The cynical political exploitation of children continues apace in Washington. The calculated abuse of children in order to accumulate power knows no limits. But since it is the government itself that is guilty of this child abuse, there is no one to stop it.
President Clinton reminded us the other day — we may be forgiven for having forgotten — that he has proposed a $22 billion plan to subsidize child care for families in which both parents go off to jobs. (Am I the only one who is still not used to government’s tossing billion-dollar bundles around like bricks of cheese at a relief center?) The money will also be used to meddle in the child-care industry and to bulk up programs such as Head Start, the biggest snake-oil scam since Dr. Feelgood’s Elixir.
The five-year program is of a piece with Clinton’s relentless efforts to nationalize other people’s children through new health-insurance schemes. We are not terribly far from the time when children will spend their days in government day-care centers and get their medical treatment there from government-employed doctors. And American parents will be ever grateful.
All that the Republicans can say in response is that the Clinton plan neglects children who have at least one parent at home. To them the GOP offers the usual: tax credits. But the Republican bill takes much of the Clinton plan under wing.
When will the bleating about the beleaguered family end? I don’t say this because the family isn’t beleaguered. On the contrary, I say it because the Republicans and Democrats are bunko artists whenever they claim to save the family. If they meant what they said, they’d have junked the gimmicks and removed the dead weight of the state from the backs of the American people.
Parents, like everyone else, suffer from onerous government. If the burden of federal, state, and local taxation were removed, they could more easily afford good child care or, better yet, the mothers who want to stay at home would be able to do so. The American people don’t need subsidies and tax credits, or Head Start and federally regulated child care. They need the freedom to keep what they earn. They need tax repeal.
But look at it from the politicians’ point of view. What kudos will they get if they simply let you keep your money as a matter of simple principle? It may occur to you that they should have done this long ago. You may end up resenting them for squandering your money. No politician wants that.

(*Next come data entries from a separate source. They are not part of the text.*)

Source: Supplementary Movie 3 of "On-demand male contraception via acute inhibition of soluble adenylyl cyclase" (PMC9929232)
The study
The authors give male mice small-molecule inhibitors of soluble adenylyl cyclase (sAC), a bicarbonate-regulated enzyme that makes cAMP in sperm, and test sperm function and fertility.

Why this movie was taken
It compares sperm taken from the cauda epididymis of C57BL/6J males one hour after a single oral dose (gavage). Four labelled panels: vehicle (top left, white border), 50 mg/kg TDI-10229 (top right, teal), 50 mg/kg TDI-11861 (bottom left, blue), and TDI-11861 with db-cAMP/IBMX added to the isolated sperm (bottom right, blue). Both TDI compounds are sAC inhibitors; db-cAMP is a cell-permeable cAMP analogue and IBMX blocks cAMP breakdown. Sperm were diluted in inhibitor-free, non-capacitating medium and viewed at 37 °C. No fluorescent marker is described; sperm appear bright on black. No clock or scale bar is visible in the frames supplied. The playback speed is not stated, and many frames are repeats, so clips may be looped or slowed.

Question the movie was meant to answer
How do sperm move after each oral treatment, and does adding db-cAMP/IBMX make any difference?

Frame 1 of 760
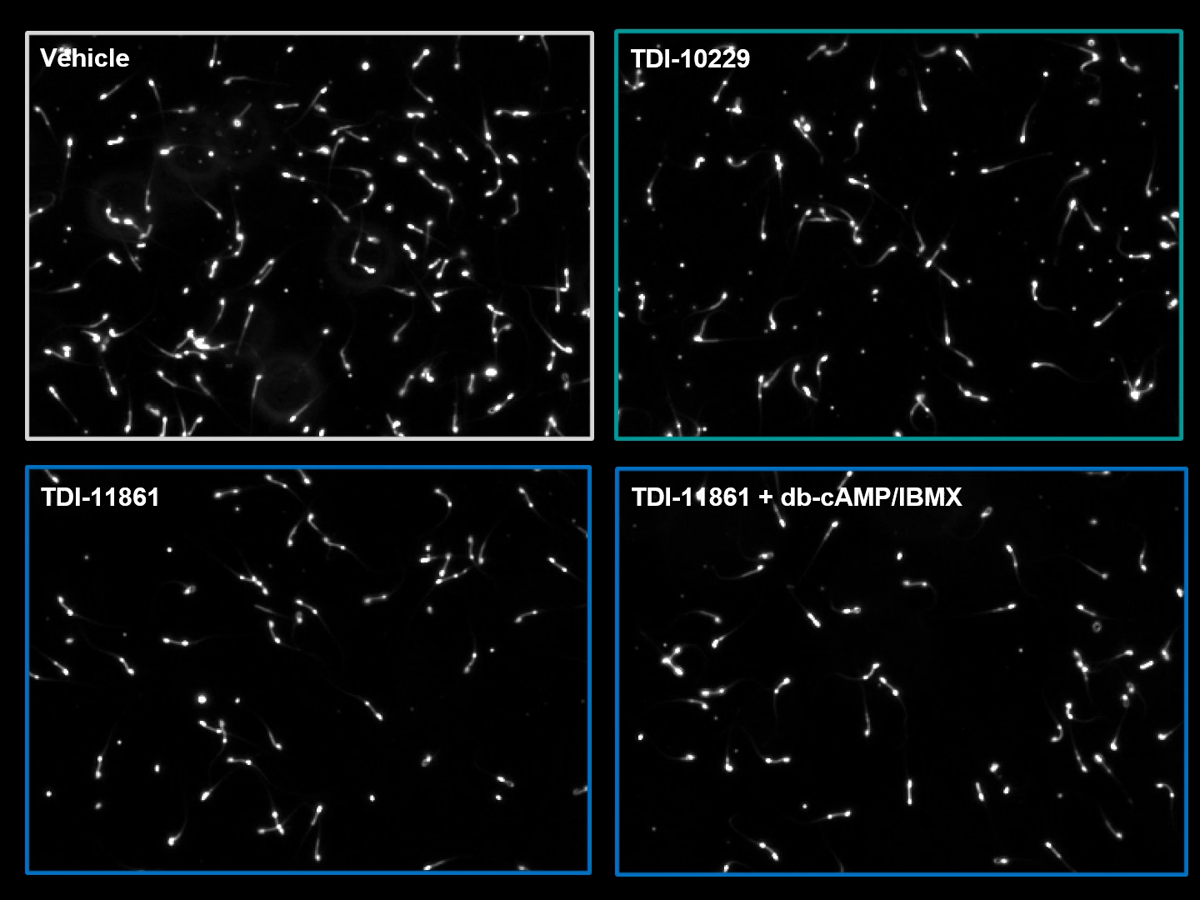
Each cell here is a mature mouse sperm: a head carrying the DNA, a mitochondria-packed midpiece and a long flagellum whose dynein motors slide microtubules to make the beat. Scattered light makes heads and midpieces bright and leaves the thin principal piece faint. Many cells have a second bright spot behind the head, probably a retained cytoplasmic droplet, and some of the free dots may be shed droplets.

Sperm are stored nearly quiescent in the cauda. From other work, bicarbonate met at ejaculation activates sAC, and the resulting cAMP activates PKA, which drives a faster beat and begins capacitation. The experiment asks whether an oral sAC inhibitor still restrains the flagellum once sperm are diluted into inhibitor-free medium, which depends on how much inhibitor stays bound. Because db-cAMP/IBMX supplies cAMP signalling downstream of sAC, rescue would show that the motor is intact and only its signal was missing.

Sperm in all four groups look structurally whole, with heads attached to tails. Flagella are both straight and curved in every group, so shape alone cannot separate beating from resting cells. Vehicle sperm are denser, which may simply reflect sampling. Motility must be judged from later frames.

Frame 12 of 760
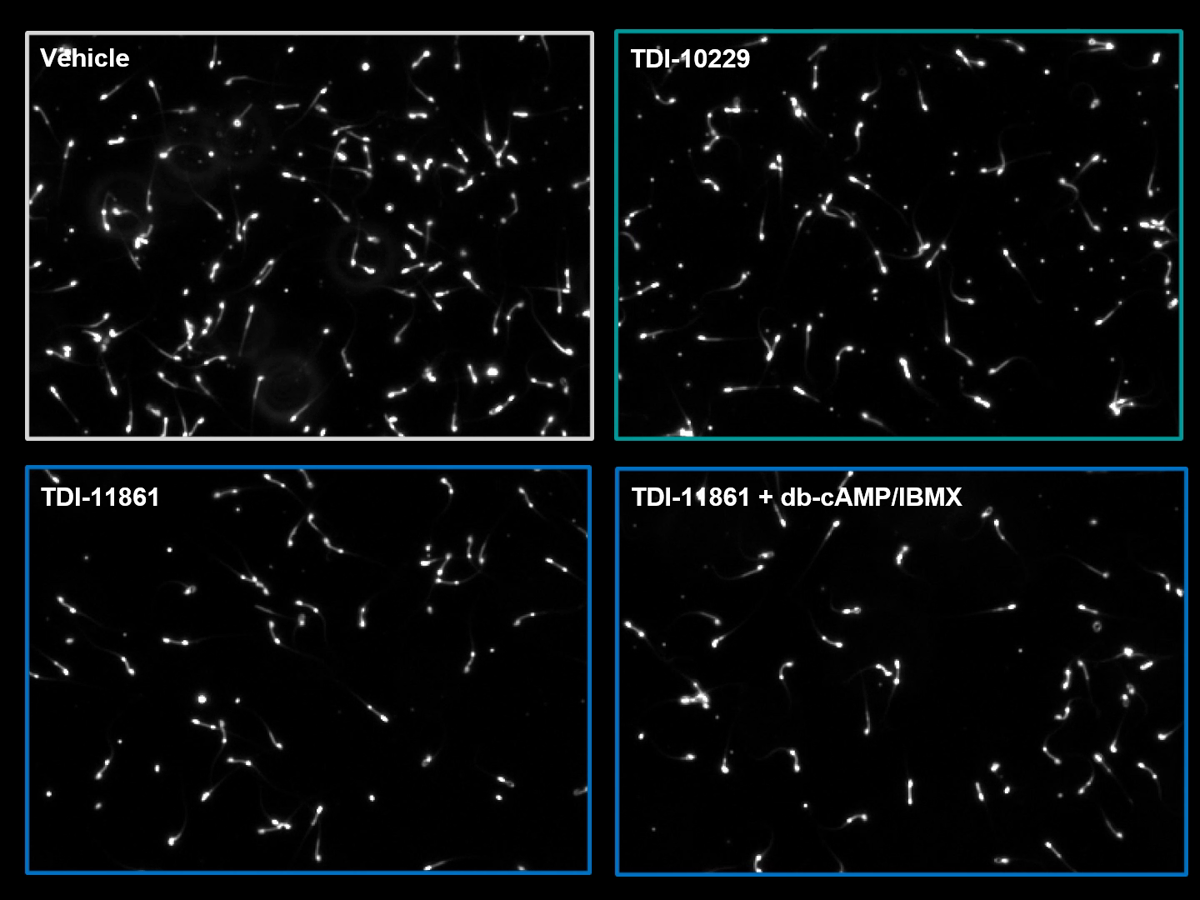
The groups now separate by flagellar activity. With TDI-11861, most sperm hold the same position and tail shape, so their flagella are nearly silent; a few shift or re-bend, including one that turns and one that advances slightly, so the block is strong but not total. With TDI-10229, many sperm swim to new places and others re-bend their tails, alongside some stationary cells. Vehicle sperm are mixed: some swim or pivot while many stay put, so not every still cell reflects drug.

Both drugs target sAC, so the difference probably reflects how long each stays bound after dilution. In biochemical work TDI-11861 dissociates far more slowly, which would let sAC in TDI-10229 sperm recover and make cAMP again.

After db-cAMP/IBMX, many TDI-11861 sperm move and bend. Their dynein motors and energy supply therefore still work, and missing cAMP best explains their stillness. Some remain immobile, so rescue is partial here.

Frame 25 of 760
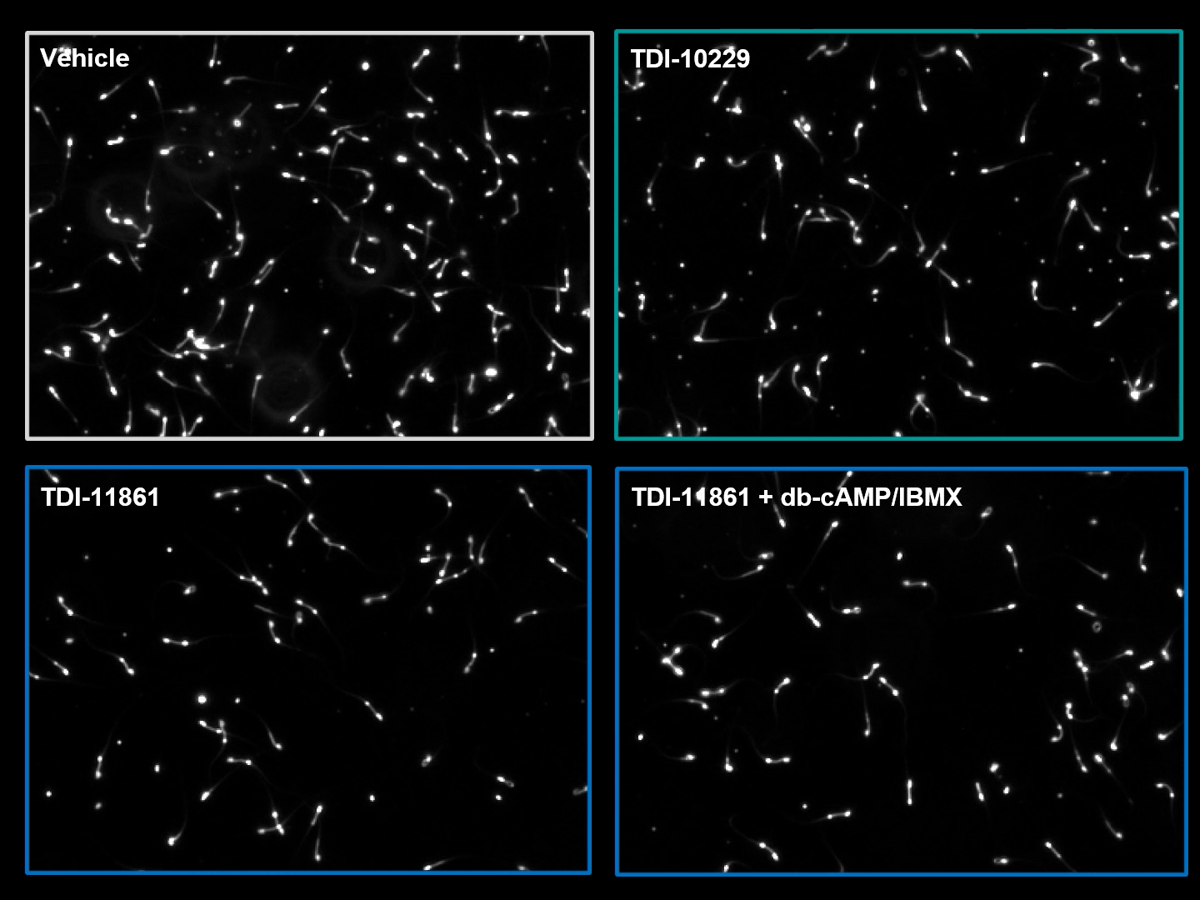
The contrast in flagellar drive persists until the clip starts again: frame 25 repeats the opening frame, so no change into it is behaviour, and a very slow beat in the still cells cannot be ruled out by watching longer. Before that, most TDI-11861 sperm keep the same position and tail curve. A mid-field cell keeps flexing as it points down the field, and one at the upper edge swings round, so some dynein activity remains, perhaps from basal cAMP or incomplete sAC inhibition.

TDI-10229 sperm keep re-bending and moving past neighbours and free particles that stay put, so beating and not flow carries them. A group joined at the heads flexes its tails and advances as a unit, so contact does not cancel its members' thrust.

Vehicle sperm remain mixed. They share the medium in which many TDI-10229 sperm swim, so a weak bicarbonate stimulus alone does not explain the still cells. With db-cAMP/IBMX, swimmers again relocate while several cells stay fixed. Those may be stuck to the glass, damaged or insufficiently stimulated; the movie cannot tell which. The moving cells again support a missing cAMP signal rather than a broken motor.

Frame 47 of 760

That’s why they prefer tax credits and subsidies. A tax credit is the politician’s way of saying: “Do precisely as I say and I will reward you.” If you please the Republicans and Democrats, you keep a few dollars more. Otherwise, off the money goes to the treasury.
And observe how easy it will be to use tax credits and subsidies to herd children into federally approved or operated child-care centers. All the regulators have to say is that you don’t get your subsidy or credit if your children attend renegade centers.
We need to rediscover two lost ideas: people should be free to keep what they earn, and parents are responsible for their own children. At least since 1913, when the permanent income tax was enacted, we have lived with the de facto idea that the government owns everything. If it wants to take more than 90 cents of the marginal dollar, it may do so. If it shows some mercy and drops the rate to 40 percent, be grateful, but don’t go thinking you’re entitled. Whatever you keep is purely by the grace of the U.S. Congress and the President.
To call that idea immoral and contrary to the founding principles of America is an understatement.
As for taking responsibility for one’s own children, this is an idea the President and First Lady Hillary Rodham Clinton abhor. “There is no such thing as other people’s children,” Mrs. Clinton likes to say. That’s why they wish to tax everyone for their schemes to transform other people’s children into national resources.
Enough already of this idea that reeks too strongly of every despotism the world has ever known.